林琳所喜不自胜,简行舟脸上没表情,一直揽着她走到停车场,贴心的打开车门让她先上去。
左承往车里看了一眼:“确定?”
“不会。”他转身上车。
会所三楼走廊尽头的窗边站着一个人,这个玩味的看着楼下的这一幕。
他手里的烟一点一点的燃尽,直到车子驶离消失在视线里才捻灭离开。
令林琳没有想到的是车才开出去没多久,在一个繁华的地段简行舟便让司机停在路边,让她下车自己打车回去。
“不可以吗?”
“今天没兴致。”
“那改天...”
“再说。”
那就是遥遥无期。
或许在这之前,下一个身边的人就不再是她。
至今还没有人被他带回过家,连去酒店也多数时候也是做做样子。
没有婚礼,程琳觉得这太亏欠蔚姝,亲自打电话邀请她一起逛街,为她置办珠宝首饰。
身上的痕迹怎么都遮掩不住,可她又不好拒绝未来婆婆,只能在脖子上打厚厚的遮瑕,挑选衬衫把扣子都扣上。
“小姝,喜欢什么就拿出来试戴,别的你不用管。
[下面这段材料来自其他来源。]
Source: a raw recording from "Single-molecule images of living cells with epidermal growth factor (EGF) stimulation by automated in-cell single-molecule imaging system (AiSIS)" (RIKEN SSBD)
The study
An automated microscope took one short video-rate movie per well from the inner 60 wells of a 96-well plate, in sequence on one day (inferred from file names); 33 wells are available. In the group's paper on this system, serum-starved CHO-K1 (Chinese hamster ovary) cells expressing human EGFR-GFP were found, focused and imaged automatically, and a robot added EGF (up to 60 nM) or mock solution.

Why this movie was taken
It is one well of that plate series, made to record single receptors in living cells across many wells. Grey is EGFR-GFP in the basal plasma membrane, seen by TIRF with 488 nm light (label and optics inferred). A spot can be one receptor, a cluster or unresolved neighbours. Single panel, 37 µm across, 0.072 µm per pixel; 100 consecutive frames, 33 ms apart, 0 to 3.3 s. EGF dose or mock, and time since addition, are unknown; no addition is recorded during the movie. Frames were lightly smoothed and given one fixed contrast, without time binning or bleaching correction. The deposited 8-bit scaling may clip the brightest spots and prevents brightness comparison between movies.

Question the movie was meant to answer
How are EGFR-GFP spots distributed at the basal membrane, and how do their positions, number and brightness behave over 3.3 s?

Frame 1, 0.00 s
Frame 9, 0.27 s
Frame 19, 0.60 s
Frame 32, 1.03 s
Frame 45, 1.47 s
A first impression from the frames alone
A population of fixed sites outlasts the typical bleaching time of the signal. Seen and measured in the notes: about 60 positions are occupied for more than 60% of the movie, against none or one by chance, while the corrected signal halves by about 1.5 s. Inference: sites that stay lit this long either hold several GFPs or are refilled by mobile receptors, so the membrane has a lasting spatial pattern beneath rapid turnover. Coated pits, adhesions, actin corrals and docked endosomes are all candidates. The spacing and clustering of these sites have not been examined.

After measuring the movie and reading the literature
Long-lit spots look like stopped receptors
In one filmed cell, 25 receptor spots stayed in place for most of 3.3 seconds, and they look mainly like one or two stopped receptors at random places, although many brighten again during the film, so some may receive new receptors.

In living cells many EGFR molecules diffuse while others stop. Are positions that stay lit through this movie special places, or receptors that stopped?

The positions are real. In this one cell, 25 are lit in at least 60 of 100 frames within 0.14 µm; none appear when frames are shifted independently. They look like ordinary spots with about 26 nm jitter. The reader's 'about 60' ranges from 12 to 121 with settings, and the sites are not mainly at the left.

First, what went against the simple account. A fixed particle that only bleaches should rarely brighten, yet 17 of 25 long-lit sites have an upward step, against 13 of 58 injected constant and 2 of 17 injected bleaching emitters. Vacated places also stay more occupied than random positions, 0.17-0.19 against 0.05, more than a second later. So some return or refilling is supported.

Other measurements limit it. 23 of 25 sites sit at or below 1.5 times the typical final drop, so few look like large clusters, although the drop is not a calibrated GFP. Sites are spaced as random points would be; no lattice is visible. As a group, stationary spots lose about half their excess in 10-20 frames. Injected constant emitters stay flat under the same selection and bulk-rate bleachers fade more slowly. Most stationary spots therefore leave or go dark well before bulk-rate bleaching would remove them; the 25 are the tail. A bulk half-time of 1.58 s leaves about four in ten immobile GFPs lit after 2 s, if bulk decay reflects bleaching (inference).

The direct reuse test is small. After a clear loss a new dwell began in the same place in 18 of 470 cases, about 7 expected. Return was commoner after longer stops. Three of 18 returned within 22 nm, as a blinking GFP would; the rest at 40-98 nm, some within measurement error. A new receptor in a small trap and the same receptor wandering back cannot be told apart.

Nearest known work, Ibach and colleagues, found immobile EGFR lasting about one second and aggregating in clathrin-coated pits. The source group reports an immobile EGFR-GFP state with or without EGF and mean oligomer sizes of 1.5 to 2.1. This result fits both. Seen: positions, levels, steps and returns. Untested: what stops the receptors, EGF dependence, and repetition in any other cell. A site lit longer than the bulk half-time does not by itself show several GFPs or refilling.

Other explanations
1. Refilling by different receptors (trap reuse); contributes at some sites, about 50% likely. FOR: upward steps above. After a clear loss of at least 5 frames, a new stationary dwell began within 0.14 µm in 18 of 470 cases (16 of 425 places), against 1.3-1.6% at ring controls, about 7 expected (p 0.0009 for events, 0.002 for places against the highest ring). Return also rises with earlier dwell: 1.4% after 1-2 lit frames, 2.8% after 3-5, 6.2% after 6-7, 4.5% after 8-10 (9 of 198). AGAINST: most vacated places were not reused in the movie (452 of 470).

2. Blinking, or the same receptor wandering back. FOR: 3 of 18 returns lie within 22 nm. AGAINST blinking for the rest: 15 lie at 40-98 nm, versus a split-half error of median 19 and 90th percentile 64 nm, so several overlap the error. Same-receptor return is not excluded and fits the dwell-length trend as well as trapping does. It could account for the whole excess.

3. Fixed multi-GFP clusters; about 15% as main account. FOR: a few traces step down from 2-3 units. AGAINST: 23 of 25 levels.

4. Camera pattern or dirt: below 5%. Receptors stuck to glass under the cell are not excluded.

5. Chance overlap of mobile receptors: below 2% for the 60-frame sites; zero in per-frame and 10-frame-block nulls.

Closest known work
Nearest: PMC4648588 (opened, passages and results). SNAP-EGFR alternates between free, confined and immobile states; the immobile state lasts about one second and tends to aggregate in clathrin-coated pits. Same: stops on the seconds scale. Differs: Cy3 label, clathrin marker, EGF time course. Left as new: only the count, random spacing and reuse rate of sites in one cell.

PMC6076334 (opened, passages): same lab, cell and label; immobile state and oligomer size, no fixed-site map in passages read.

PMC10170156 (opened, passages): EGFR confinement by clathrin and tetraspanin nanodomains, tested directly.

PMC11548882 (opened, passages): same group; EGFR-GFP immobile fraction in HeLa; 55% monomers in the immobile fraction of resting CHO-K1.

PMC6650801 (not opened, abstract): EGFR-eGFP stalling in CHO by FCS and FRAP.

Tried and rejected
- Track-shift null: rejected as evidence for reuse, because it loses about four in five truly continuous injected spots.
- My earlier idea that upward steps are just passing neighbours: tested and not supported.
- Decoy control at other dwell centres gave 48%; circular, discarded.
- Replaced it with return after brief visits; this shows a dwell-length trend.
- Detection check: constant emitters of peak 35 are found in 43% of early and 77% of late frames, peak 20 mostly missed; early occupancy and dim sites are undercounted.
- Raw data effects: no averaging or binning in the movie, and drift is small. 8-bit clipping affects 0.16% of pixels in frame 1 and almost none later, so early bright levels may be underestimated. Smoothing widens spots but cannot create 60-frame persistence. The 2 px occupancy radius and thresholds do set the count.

”程悦热情的站在柜台前为她挑选合适的项链。
蔚姝笑着点头“谢谢阿姨。”
对方大气可她不贪心,挑选的款式和价格都中规中矩,也不多要。
“女士,这款很适合您呢!”柜姐举着镜子让她看。
程悦打量着满意的点点头“我儿媳妇戴什么都好看,不着急我们多看多试,这条也看看。”
“阿姨您坐着休息一会儿,让她们来就好,穿着高跟鞋累人。”
程悦抬手替她把头发撩起来:“还是女儿好,行舟就没这么贴心,一天就知道忙工作,也不陪我逛街。”
蔚姝心里发虚,怕她累,更怕她看见什么。
她也希望能跟婆婆处好关系:“以后我多陪您。”
程悦拉着她的手满是欢喜:“哎,我真是越来越喜欢你了小姝,将来可得给我生个孙女儿。”
蔚姝讪笑着说好。
心底叹气:这不是我一个人就可以的,还得看您儿子的态度,就目前而言短时间内实现不了。
简行舟上次跟她吃过饭后就再也没有联系过她。
蔚姝也不想自讨没趣,脸皮还没有厚到那种程度,没有回应的主动叫扰,他也一定很烦。